=== What to produce ===
Where a line below includes the word "starvation", copy that line.

########

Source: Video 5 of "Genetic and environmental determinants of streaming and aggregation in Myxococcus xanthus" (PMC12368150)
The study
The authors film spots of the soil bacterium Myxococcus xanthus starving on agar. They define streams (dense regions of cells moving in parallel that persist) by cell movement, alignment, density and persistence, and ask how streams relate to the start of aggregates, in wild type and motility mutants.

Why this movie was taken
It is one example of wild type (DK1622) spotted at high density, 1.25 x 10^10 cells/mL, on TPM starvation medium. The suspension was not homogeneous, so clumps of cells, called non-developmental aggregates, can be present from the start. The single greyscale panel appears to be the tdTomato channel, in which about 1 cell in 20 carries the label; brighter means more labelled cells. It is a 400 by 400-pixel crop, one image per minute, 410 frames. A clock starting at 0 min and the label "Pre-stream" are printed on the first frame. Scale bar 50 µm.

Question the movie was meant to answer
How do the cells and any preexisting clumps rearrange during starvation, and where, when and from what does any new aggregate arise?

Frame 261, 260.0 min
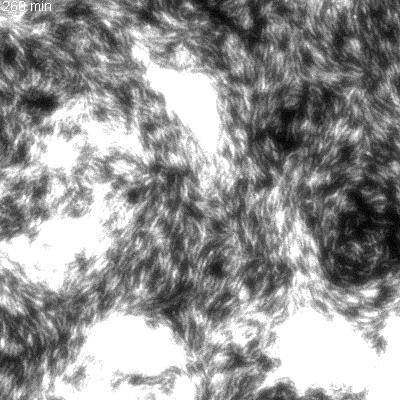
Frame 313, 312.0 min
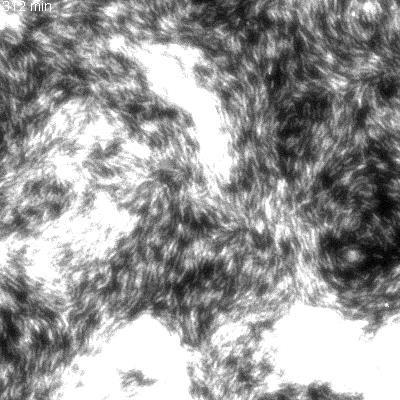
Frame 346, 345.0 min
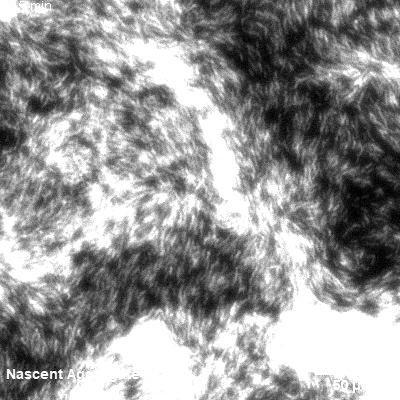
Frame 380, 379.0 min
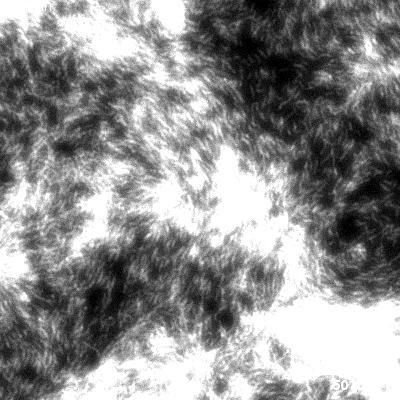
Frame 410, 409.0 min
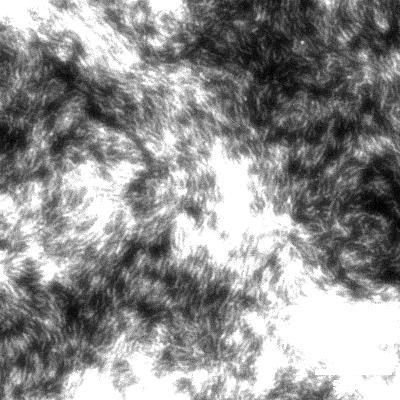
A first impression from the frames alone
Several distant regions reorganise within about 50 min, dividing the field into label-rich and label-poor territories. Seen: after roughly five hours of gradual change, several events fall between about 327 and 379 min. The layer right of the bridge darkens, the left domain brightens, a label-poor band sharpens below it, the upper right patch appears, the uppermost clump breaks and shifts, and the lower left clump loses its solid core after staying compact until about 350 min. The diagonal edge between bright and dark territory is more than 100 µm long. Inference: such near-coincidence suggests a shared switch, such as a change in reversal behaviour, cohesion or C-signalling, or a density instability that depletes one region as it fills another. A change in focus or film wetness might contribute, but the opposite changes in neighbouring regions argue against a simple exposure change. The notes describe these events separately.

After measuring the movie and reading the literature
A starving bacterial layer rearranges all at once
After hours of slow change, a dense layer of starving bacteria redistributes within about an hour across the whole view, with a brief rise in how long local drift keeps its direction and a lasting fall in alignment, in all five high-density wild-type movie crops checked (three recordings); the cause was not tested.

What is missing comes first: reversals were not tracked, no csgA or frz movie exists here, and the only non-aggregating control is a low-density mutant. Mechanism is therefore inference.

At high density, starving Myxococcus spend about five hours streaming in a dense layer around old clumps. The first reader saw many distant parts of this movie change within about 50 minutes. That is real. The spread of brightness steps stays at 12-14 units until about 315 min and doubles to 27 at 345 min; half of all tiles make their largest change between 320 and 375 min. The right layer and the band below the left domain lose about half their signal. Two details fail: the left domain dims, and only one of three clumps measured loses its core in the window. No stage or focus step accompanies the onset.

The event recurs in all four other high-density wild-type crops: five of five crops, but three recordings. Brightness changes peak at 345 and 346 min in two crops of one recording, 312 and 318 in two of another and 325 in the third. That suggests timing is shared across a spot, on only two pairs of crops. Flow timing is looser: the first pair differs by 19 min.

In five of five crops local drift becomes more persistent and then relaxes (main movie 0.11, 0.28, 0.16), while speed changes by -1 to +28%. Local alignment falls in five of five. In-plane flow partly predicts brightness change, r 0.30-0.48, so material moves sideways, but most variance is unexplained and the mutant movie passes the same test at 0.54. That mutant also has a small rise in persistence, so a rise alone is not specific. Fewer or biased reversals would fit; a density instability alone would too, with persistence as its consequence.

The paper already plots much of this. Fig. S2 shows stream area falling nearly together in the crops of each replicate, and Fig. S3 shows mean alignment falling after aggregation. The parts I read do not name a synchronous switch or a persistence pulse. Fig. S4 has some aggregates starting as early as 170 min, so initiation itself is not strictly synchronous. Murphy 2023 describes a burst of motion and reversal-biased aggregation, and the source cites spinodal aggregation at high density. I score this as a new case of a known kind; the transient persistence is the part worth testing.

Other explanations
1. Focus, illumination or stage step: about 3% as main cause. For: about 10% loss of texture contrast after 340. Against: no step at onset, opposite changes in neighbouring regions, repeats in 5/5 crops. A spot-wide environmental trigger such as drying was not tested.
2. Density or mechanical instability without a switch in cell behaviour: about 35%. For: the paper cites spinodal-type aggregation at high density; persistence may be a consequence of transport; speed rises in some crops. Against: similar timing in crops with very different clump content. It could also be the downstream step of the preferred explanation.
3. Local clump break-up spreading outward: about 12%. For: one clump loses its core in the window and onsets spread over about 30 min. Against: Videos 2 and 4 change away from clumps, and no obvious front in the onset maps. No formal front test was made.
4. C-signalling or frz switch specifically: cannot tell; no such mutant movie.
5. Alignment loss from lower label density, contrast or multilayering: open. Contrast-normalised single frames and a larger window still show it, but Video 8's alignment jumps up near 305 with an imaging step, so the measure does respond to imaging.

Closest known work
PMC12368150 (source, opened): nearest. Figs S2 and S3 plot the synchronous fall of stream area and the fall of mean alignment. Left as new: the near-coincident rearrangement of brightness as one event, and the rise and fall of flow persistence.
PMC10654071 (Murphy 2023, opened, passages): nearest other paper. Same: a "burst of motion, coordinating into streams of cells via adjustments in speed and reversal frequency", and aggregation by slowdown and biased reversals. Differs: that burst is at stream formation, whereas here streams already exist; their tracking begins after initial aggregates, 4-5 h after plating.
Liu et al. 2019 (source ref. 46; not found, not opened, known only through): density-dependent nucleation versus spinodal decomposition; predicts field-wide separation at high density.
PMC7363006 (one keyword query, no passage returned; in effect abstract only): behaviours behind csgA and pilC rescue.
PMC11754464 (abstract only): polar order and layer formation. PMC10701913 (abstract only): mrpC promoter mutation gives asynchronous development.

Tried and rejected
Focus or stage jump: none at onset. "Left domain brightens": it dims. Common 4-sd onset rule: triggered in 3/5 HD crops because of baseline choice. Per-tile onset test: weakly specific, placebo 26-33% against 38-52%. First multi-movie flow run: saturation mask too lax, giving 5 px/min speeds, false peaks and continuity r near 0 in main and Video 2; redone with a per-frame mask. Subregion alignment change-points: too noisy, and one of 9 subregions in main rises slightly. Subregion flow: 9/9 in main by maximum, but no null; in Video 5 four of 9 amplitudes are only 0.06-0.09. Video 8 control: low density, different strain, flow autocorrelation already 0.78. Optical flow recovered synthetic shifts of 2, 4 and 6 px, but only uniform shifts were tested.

########

=== Answer box ===
It is one example of wild type (DK1622) spotted at high density, 1.25 x 10^10 cells/mL, on TPM starvation medium. The suspension was not homogeneous, so clumps of cells, called non-developmental aggregates, can be present from the start. The single greyscale panel appears to be the tdTomato channel, in which about 1 cell in 20 carries the label; brighter means more labelled cells. It is a 400 by 400-pixel crop, one image per minute, 410 frames. A clock starting at 0 min and the label "Pre-stream" are printed on the first frame. Scale bar 50 µm.
How do the cells and any preexisting clumps rearrange during starvation, and where, when and from what does any new aggregate arise?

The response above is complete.